Goal of the exercise
The lines needed are those below that contain the word "living"; copy each one.

Data for processing
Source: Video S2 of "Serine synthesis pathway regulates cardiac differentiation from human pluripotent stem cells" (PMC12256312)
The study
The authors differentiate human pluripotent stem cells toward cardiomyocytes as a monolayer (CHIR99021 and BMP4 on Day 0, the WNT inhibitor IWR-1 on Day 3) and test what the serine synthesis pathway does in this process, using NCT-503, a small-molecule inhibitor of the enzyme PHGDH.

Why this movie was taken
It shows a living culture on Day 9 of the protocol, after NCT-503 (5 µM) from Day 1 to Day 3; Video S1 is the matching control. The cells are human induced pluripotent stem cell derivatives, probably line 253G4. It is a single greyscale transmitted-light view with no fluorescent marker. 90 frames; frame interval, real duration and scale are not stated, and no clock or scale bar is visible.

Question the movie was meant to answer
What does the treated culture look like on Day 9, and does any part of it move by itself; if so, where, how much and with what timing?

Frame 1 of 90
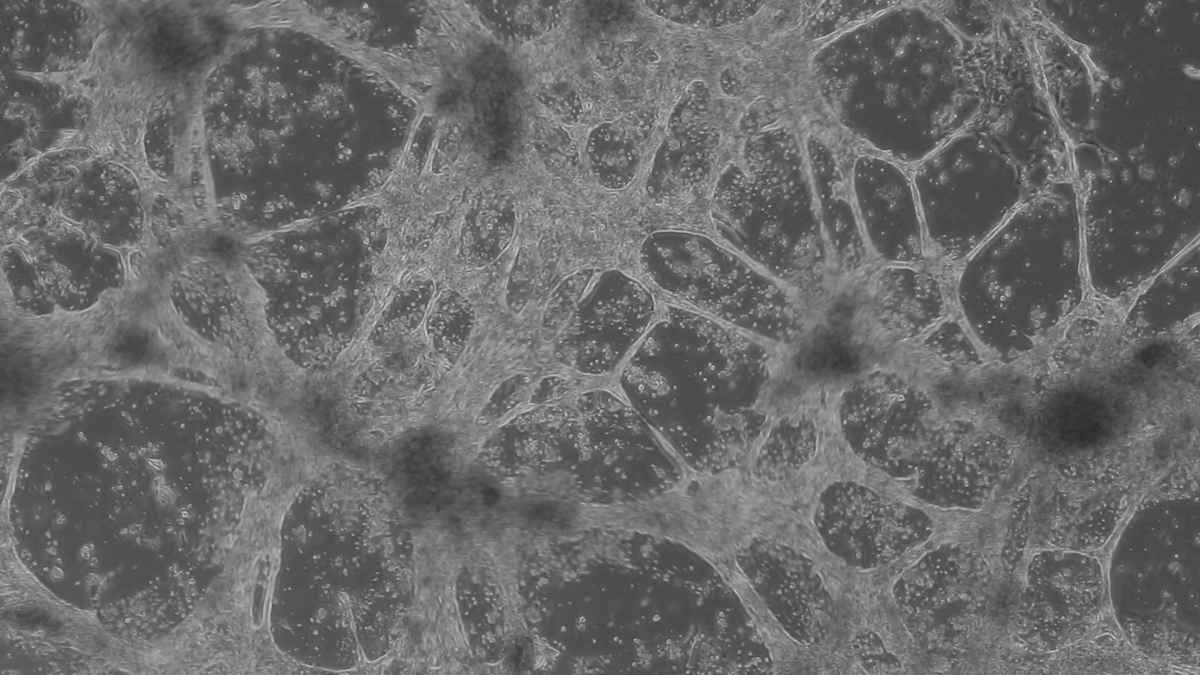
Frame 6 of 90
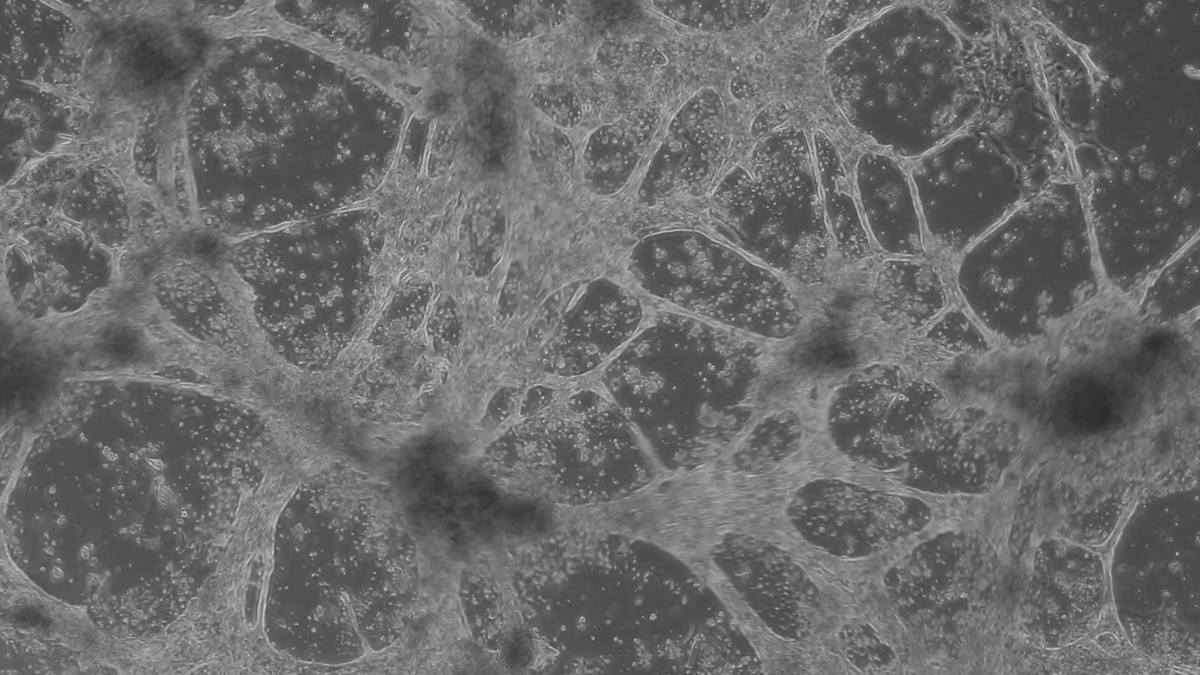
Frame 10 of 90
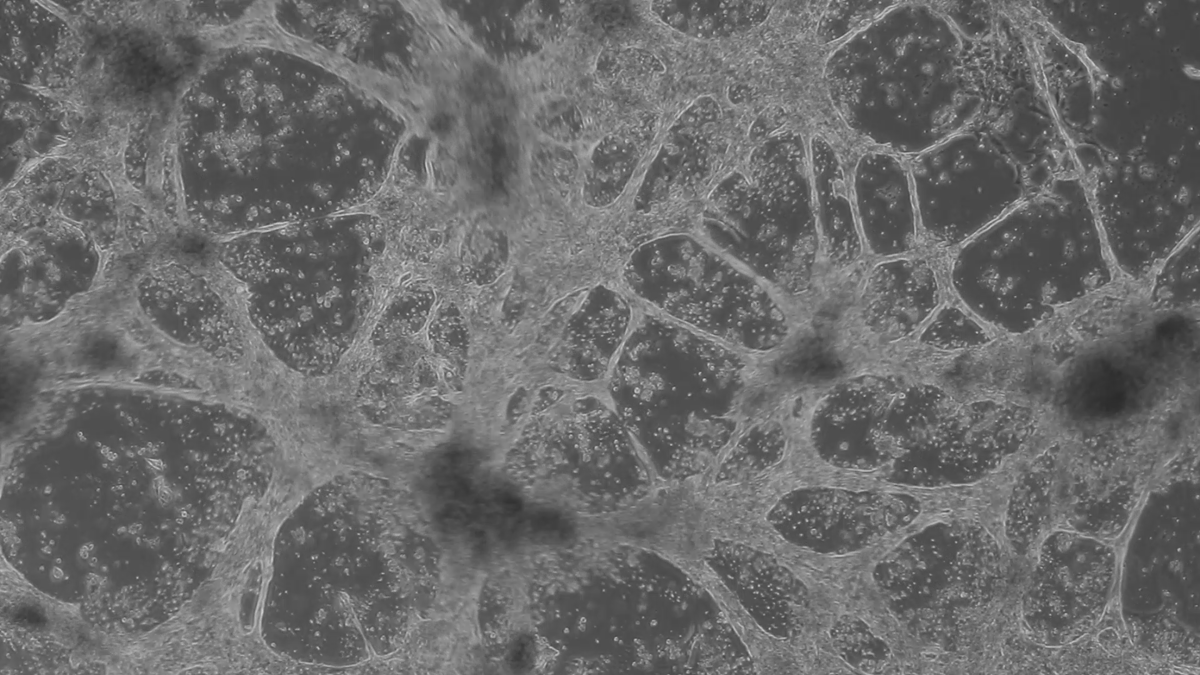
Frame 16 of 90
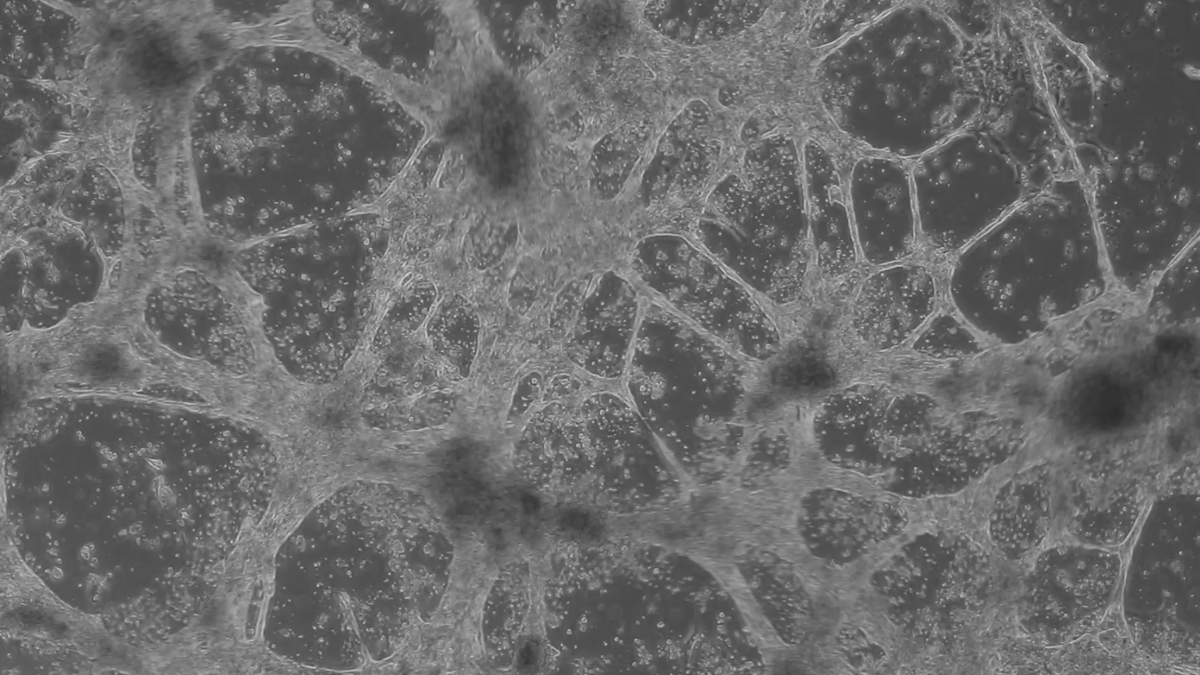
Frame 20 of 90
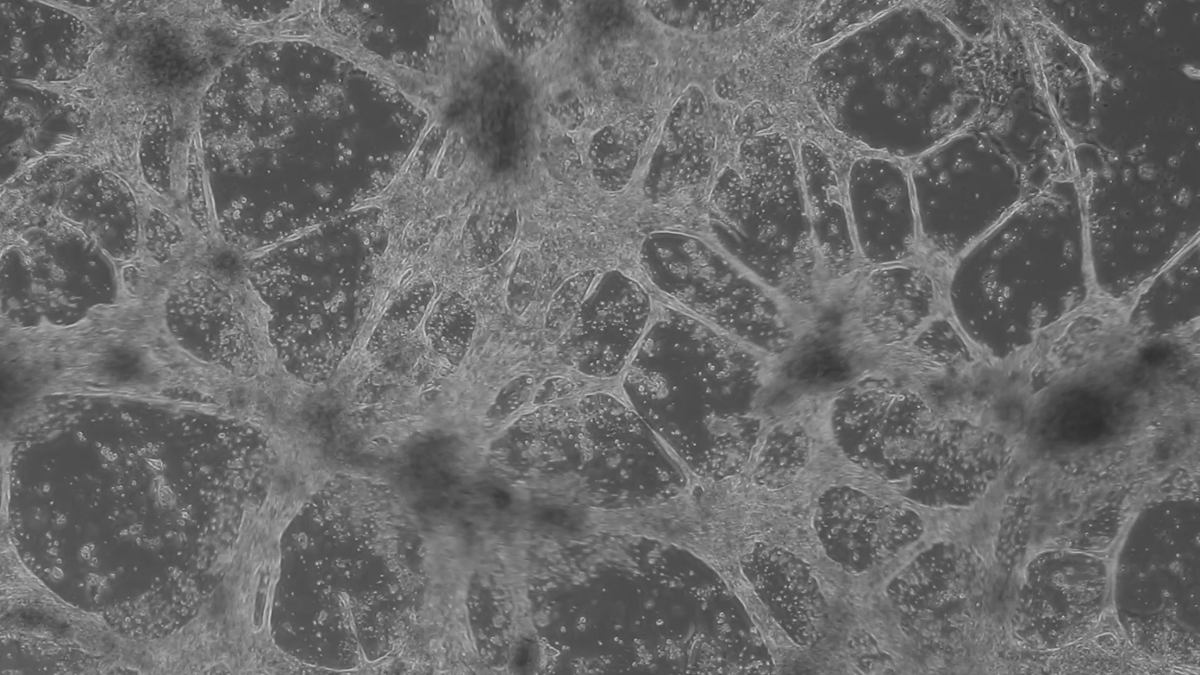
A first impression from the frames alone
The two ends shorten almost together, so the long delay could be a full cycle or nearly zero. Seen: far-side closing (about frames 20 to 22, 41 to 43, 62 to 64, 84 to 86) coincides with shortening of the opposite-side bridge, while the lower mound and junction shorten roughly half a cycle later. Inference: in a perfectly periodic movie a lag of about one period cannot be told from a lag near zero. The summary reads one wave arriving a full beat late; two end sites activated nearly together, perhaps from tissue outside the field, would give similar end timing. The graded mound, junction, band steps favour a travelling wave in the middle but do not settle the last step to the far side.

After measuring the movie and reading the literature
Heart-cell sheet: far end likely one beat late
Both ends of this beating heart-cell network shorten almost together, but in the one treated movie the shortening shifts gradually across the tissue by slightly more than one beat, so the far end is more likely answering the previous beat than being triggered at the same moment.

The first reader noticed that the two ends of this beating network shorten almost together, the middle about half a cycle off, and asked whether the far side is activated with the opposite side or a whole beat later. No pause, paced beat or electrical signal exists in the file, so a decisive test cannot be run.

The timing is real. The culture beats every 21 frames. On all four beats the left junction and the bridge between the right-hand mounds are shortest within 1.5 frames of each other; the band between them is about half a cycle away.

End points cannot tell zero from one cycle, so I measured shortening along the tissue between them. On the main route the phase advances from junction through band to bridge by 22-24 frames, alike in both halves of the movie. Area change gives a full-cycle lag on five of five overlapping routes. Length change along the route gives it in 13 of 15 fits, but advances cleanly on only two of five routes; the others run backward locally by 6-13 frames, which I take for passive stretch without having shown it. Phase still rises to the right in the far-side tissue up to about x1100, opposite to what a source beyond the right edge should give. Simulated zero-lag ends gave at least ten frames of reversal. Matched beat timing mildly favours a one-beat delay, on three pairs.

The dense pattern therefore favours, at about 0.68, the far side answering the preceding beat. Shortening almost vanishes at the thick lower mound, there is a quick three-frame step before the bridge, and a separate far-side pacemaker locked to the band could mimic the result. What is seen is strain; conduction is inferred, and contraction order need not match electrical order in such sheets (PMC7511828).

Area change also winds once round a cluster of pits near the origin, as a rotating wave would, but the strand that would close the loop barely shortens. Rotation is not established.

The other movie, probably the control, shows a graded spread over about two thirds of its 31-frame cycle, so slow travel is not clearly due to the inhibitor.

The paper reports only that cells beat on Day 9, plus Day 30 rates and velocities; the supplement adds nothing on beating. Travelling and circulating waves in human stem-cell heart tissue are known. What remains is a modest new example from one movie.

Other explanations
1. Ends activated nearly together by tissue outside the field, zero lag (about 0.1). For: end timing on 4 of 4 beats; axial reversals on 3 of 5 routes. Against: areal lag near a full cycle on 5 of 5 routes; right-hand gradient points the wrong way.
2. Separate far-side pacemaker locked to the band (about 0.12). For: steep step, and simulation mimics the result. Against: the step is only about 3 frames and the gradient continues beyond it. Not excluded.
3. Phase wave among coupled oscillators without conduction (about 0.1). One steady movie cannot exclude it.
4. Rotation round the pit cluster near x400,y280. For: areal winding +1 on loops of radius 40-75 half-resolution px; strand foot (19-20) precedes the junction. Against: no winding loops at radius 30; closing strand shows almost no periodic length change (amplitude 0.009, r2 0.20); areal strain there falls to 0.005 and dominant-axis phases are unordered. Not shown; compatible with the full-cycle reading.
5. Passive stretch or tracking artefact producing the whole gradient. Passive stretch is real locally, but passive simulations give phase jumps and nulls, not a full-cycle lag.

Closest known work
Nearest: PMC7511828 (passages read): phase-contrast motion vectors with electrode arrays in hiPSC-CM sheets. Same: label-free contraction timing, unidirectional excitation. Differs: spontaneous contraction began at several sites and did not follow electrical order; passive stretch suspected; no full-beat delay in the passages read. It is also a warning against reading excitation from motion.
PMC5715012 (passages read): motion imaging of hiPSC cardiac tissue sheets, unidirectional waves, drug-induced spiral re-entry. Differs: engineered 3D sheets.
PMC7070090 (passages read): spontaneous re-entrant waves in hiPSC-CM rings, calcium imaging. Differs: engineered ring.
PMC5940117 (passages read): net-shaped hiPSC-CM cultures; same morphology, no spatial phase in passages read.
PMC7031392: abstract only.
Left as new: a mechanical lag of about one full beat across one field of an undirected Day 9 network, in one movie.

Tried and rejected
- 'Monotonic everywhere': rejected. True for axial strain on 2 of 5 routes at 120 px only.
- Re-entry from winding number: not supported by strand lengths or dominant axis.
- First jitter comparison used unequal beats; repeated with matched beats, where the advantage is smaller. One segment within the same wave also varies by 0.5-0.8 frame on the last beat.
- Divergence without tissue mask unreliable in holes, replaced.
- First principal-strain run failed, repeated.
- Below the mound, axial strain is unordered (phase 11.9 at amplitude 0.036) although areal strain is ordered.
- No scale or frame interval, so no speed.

...

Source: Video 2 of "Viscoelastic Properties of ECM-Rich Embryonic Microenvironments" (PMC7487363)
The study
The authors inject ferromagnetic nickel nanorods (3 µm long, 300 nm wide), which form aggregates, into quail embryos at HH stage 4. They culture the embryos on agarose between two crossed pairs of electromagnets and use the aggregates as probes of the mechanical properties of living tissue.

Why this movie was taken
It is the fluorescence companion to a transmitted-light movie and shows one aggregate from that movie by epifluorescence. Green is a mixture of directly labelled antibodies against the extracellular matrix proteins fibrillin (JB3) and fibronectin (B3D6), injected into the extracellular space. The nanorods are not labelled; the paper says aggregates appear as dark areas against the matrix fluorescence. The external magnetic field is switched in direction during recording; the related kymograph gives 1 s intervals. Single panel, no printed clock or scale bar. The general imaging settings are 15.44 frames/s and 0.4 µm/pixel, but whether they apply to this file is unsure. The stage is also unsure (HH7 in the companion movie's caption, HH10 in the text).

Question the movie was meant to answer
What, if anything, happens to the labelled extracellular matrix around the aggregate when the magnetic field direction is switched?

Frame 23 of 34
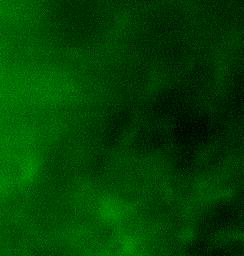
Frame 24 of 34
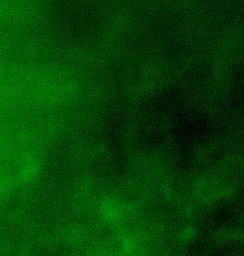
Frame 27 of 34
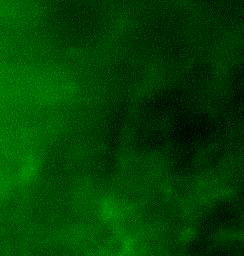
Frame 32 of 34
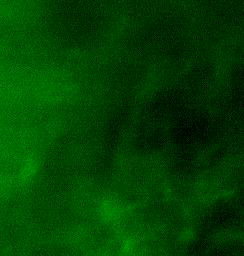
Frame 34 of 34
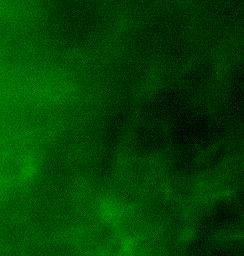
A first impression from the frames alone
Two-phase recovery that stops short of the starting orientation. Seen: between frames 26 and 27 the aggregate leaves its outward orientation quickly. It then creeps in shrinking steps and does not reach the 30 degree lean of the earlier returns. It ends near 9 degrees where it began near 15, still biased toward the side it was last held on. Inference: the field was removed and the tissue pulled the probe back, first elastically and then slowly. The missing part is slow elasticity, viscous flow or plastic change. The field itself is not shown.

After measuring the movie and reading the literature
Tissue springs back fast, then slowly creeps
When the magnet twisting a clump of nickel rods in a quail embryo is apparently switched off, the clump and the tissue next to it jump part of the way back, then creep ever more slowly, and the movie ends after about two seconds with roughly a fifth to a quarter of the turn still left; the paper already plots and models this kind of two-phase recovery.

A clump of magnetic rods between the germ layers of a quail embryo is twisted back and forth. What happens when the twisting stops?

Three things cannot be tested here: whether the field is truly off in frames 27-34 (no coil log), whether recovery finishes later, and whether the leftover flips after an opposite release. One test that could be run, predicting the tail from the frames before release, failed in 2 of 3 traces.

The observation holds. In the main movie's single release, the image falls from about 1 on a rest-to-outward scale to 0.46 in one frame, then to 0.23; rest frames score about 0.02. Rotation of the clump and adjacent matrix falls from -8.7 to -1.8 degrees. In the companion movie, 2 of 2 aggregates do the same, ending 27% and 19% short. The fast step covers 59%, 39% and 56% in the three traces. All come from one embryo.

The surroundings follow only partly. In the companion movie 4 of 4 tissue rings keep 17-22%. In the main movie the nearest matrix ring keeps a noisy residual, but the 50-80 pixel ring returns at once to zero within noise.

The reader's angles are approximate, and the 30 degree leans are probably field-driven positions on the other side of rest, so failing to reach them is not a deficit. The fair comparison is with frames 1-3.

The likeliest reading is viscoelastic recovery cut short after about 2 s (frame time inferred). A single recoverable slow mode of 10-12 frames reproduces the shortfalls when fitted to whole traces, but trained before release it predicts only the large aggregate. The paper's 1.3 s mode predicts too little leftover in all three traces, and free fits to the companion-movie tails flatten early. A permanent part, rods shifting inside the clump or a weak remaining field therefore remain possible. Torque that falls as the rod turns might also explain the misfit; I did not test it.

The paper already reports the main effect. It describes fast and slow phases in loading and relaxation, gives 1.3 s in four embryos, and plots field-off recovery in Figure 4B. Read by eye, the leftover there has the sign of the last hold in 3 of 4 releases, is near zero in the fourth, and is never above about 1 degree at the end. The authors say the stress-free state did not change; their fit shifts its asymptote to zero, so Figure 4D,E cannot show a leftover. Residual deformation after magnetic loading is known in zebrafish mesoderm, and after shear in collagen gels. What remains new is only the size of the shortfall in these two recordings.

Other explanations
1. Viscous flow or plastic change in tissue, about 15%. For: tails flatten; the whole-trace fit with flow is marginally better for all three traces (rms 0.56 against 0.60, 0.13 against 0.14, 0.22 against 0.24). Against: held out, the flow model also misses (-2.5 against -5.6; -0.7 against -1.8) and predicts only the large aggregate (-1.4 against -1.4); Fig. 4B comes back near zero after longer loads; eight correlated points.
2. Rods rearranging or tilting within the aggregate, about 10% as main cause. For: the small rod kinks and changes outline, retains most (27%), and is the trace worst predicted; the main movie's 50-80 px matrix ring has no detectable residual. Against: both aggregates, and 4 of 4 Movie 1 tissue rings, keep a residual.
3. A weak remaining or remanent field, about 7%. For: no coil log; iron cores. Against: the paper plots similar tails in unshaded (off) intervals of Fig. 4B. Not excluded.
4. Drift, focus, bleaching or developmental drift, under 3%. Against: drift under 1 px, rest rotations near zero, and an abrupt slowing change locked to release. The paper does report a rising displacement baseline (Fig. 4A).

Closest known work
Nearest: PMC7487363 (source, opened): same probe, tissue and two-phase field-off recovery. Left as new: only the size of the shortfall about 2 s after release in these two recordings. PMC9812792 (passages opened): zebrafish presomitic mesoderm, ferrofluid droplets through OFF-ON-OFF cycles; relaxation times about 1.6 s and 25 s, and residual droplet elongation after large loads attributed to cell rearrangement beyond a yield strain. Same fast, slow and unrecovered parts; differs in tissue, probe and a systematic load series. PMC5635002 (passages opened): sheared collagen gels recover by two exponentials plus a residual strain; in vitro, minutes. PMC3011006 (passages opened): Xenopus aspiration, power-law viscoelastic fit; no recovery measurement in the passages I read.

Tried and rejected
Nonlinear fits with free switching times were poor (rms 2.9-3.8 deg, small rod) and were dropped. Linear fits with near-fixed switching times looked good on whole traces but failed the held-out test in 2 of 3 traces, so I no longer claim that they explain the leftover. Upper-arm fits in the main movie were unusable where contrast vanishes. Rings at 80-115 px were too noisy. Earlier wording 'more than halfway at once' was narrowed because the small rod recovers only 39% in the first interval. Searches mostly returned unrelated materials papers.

Written solution
It shows a living culture on Day 9 of the protocol, after NCT-503 (5 µM) from Day 1 to Day 3; Video S1 is the matching control. The cells are human induced pluripotent stem cell derivatives, probably line 253G4. It is a single greyscale transmitted-light view with no fluorescent marker. 90 frames; frame interval, real duration and scale are not stated, and no clock or scale bar is visible.
The authors inject ferromagnetic nickel nanorods (3 µm long, 300 nm wide), which form aggregates, into quail embryos at HH stage 4. They culture the embryos on agarose between two crossed pairs of electromagnets and use the aggregates as probes of the mechanical properties of living tissue.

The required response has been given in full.